Interesting article, John. Thanks.
Although vanity presses have been around a long time, it's really early days for POD and other new technologies which could have a real effect. Hard to say which way it's going to go, but it does seem possible that there may be more niche markets better served, more specialization.

I do think we should be just as wary of editors and publishers as the arbiters of what's good as we are of professors and literary critics being the arbiters of what's art.

But there does need to be some kind of vetting.

I've been kicking around 'peer review' ideas. For example, the Crime Writers of Canada now gives out an award for best unpublished manuscript - we've pretty much copied the British version (I'm not sure if the MWA has one) and then we leave it up to the writer to try and find an agent and a publisher. So, we think there's some value in the peer review, in putting, "Winner of the best unpublished manuscript," on it before sending it to agents. I wonder if there's any value in putting something like that on a book itself and making it directly available for sale?

What about the Crimespace Anthology? Have an area where members can post short stories, flash fiction, whatever, and members can vote which stories they like best. Take the top ten and put them in a book sold through iUuniverse or Booksurge, or whatever and also through e-book sellers.

It wouldn't exactly be self-published because it will have gone through a vetting process.
I think a Crimespace Anthology of short stories is a great idea. Not so sure about the peer review thing...

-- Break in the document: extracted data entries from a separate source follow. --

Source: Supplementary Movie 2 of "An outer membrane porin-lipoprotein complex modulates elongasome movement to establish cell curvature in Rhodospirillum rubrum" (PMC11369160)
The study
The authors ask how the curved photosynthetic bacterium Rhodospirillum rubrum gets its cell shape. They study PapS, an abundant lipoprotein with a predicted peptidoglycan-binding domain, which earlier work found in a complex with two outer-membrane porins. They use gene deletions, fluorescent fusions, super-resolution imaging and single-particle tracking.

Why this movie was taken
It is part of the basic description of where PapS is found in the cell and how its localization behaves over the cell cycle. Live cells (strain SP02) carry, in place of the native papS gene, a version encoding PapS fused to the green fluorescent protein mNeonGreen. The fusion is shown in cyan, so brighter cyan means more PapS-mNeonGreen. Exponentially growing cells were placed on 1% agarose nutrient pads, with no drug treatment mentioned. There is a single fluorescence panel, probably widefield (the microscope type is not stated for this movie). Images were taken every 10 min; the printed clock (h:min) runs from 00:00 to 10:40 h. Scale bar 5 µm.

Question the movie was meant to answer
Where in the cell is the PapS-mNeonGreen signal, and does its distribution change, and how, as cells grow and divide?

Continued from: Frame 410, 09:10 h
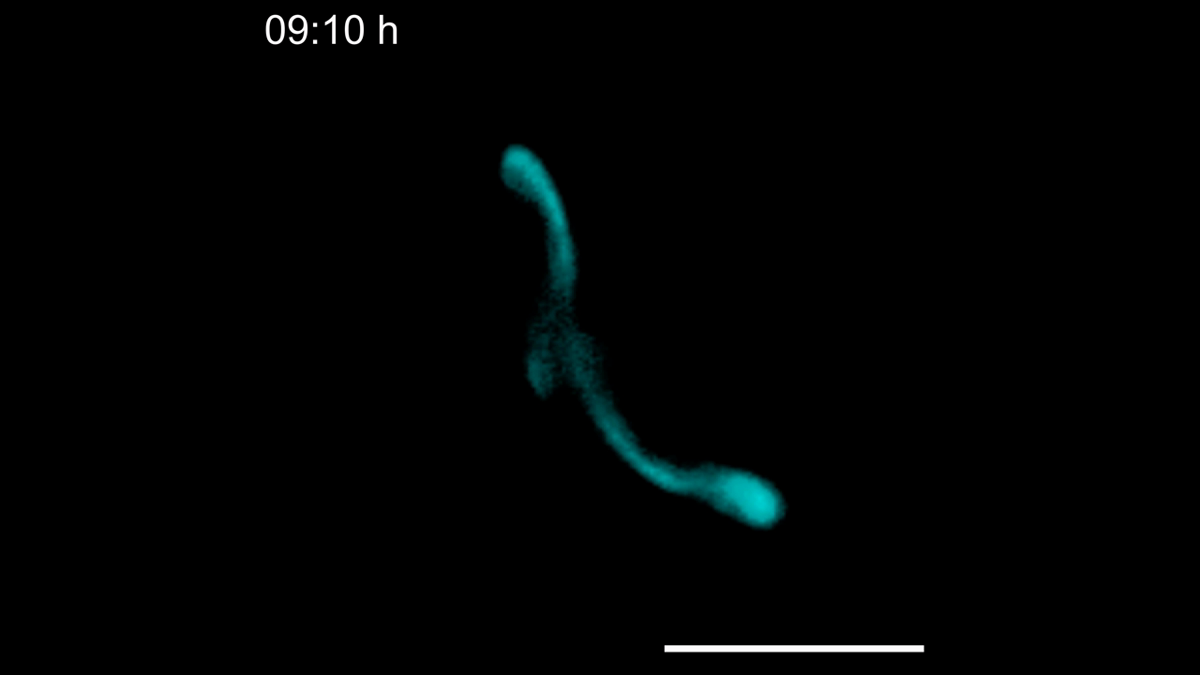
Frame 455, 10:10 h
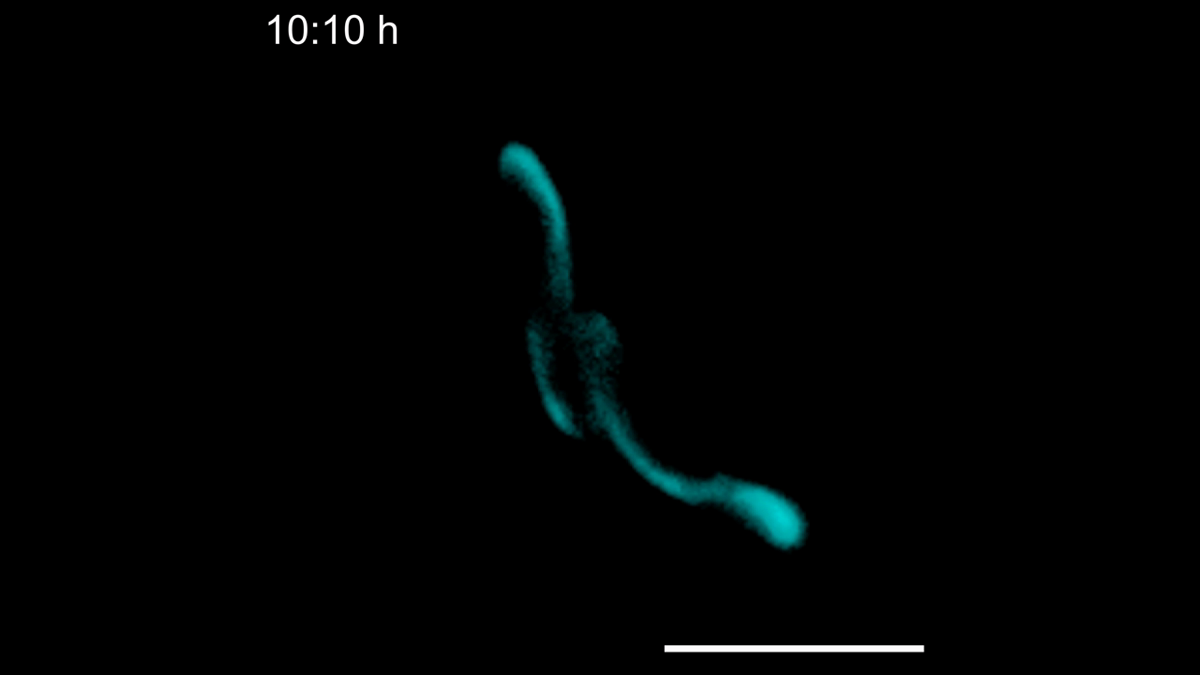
Both daughters keep elongating, by roughly 10-20% in 60 min, and their new ends slide further past each other, so the overlap roughly doubles to a little over 2 µm. The daughter without the bright cap is now rebuilding the helical PapS pattern in its younger half. The faint patch at its new pole brightens and lengthens steadily from 09:20, and by 10:10 it is a crisp arc about 2.5 µm long and nearly twice as bright relative to the cap. The arc follows that half's convex flank, opposite the older band, with a dim crossover between them. Newly made PapS is probably retained on the outer curve there; slight rolling or better focus may sharpen it.

The sister's new pole stays dim and diffuse, gaining at most a faint rim by 10:10, while its central band persists. Its polar cap stretches from about 1.2 to 1.5 µm and comes to lie along the convex flank of its bending end, so the cap too is taking the form of a band. The earlier suggestion that new poles fill slowly therefore needs qualifying: one sister acquires PapS within about 90 min of separation, the other lags. Curved flank and PapS still coincide, but which one sets the other remains open.

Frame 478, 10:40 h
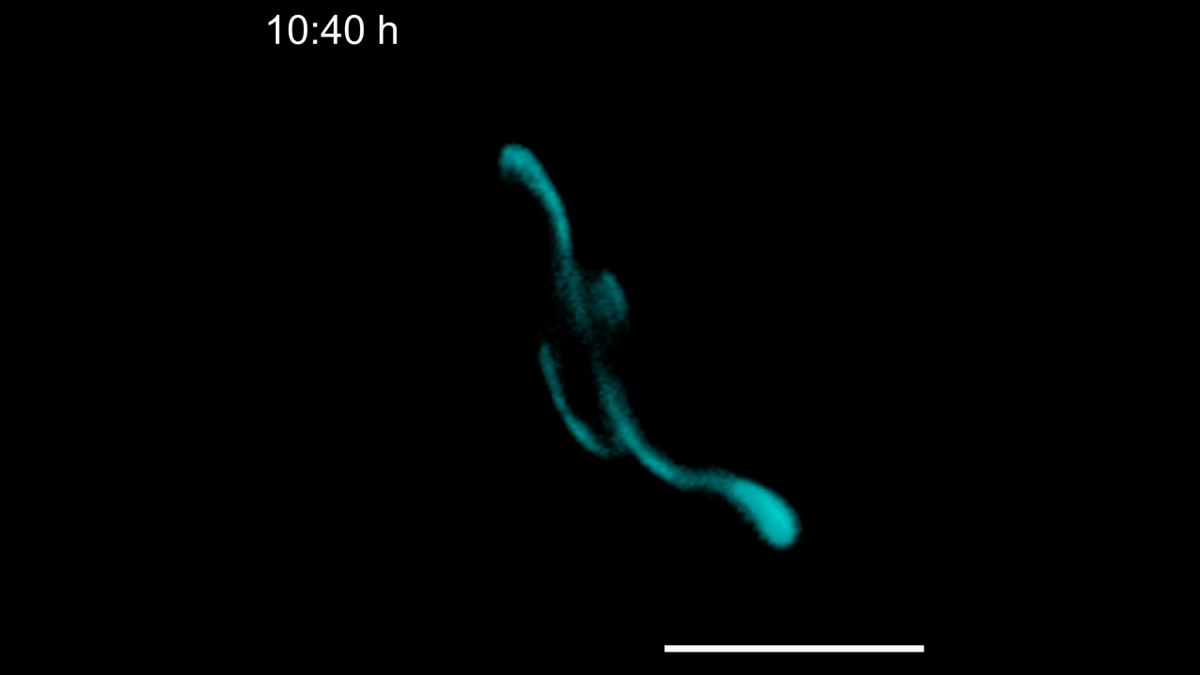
Both daughters keep growing, each by roughly 10% in 30 min, and their new poles slide past each other until they overlap by about 3.5 µm. The lagging sister, the one with the bright cap, is now restoring PapS polarity in its younger half: the faint rim at its new pole has become a distinct patch on the outer flank, separated from the central band by a dim crossover. This comes nearly two hours after separation. PapS is probably being newly delivered and retained there, although a slight roll could sharpen the patch.

In the other daughter, the arc stays about the same length and travels with the advancing pole, so most elongation seems to occur behind it, in or beyond the crossover.

Over one division, PapS therefore stays on the outer curve, old poles keep it, and new halves regain it at different speeds. Whether it shapes the curve or follows it requires the deletion mutants.

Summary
Rhodospirillum rubrum elongates as a curved, helical cell whose shape is held by its peptidoglycan wall. PapS, a lipoprotein probably anchored in the outer membrane and predicted to bind that wall, occupies a persistent zone rather than spreading over the surface. At 00:00, a cell about 5 µm long carries PapS-mNeonGreen along its outer curve and in a bright cap at one pole; the other pole is dim. Growth is slow until about 04:10. The dim pole gains PapS gradually from about 02:00, shows a distinct streak by 04:10, and growth then accelerates. By 07:20 the helical form is clear, and the streak and central band lie on opposite flanks, each convex locally. Between 06:40 and 08:20 the dim stretch between them widens from about 1.7 to 4 µm, roughly matching the length the cell adds. A PapS-poor neck forms there, near mid-cell, by 08:20, at roughly twice the starting length, and by 08:50 the daughters have separated. Their new ends then slide past each other. One daughter rebuilds an outer-curve arc by 10:10; its sister shows a distinct patch by 10:40. Fresh synthesis with local retention is the likely explanation, though new synthesis is not marked here.

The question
This movie answers the question partly. PapS-mNeonGreen lies mainly along the outer curve and at one or both poles, most strongly at one old pole (00:00, 04:10). During growth the pattern persists and extends: signal appears at the dim pole and follows the convex flank of the helix (07:20). At division PapS does not visibly gather at the neck (08:20), so new poles start dim and regain signal at different speeds (10:40). The location is clear. The study's three-dimensional reconstruction of an elongated cell (Supplementary Movie 1) also shows PapS as a ribbon following the outer side of the helix. The cell-cycle behaviour rests on one lineage and one division, and rolling or focus could alter the apparent flank. The brightest point keeps the same displayed level throughout, so each image is probably rescaled: brightening and dimming are relative to the cap, and total PapS cannot be read. Whether PapS causes curvature is not addressed.

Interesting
1. The bright polar cap stays at one old pole throughout, so only one daughter inherits it; after division it stretches along that end's convex flank. In the study's bleaching movie of a PapS-mCherry cell (Supplementary Movie 3), a bleached pole and the adjoining band stay dark for 15 min, so PapS there hardly exchanges, and a stable inherited store is plausible. Immobility alone does not show that wall binding holds PapS: in E. coli, OmpA stays immobile even without its peptidoglycan-binding domain [PMC3637615]. Following lineages of known pole age, and bleaching a cell without the binding domain, would test this.

2. In new halves, PapS first appears as a patch at or near the pole, separated from the older band by a dim crossover. This suggests local capture rather than extension of the band. Confidence is moderate, because in the three-dimensional reconstruction the ribbon appears faint and spread where it crosses sides, so a continuous track may look broken here. Three-dimensional imaging of dividing cells with pulse-labelled PapS would distinguish these.

3. The dividing neck and new poles are PapS-poor, and the sisters refill unequally. In E. coli, old porin also ends up at old poles, but new porin enters mainly at the septum [PMC11912417]; here the septal region stays dim. Fast envelope synthesis may dilute PapS, or the septum may exclude it. Depletion is fairly clear; its cause is not. Fluorescent D-amino acids, an outer-membrane dye and labelled FtsZ, followed over many divisions, would help separate these explanations.

It might end up being nothing more than a popularity contest, with people soliciting votes from their friends. Call me cynical, I guess.

However, we might be able to garner interest from a real publisher for a short story anthology, if we could talk a couple of traditionally published members into acting as editors.
An anthology would be cool. But would it be weighted heavily toward hard-boiled and noir? Some of us don't write that.
Hi Pepper. We could probably come up with some sort of theme, and then include any and all subgenres.
If there is a way to make submissions anonymous, that would solve the popularity problem.
An anthology sounds like fun. I hereby offer my services with the layout of the book if such a project is undertaken. I have some experience with InDesign and Quark Xpress.
We should really clear this with Daniel if it's to be a Crimespace project.

I'm certainly willing to work on it.

I guess we could also open up cover design to a vote by the community if people want to submit some.
It's really the non-traditional aspects of an anthology that I'm interested in.

There's been so much press about online communities - and Crimespace is a very good one - that a community-driven project would likely be an angle (call it a gimmick if you want) that could get some media attention.

But it's also valid. We have a good community here and there's the potential to do something new and different.

You're right, it wouldn't work too well if it became a popularlity contest - poor Loomis no one would vote for him no matter how good his story is (I don't really have to point out I'm kidding, do I?) and I was thinking we could just treat people like adults. There may be a way to post the stories anonymously, but if a few people were determined to screw it up, I guess they could.

If people were interested in this and we got it going fairly soon we could have it finished to launch at Bouchercon in Indianapolis in October - could be a great party.
Sounds like fun, John. Maybe you should start a thread to see if there's enough interest to get it going.
By now it's too mainstream to call Triple Crown self-published, but Vickie Stringer is probably the most successful self-published author.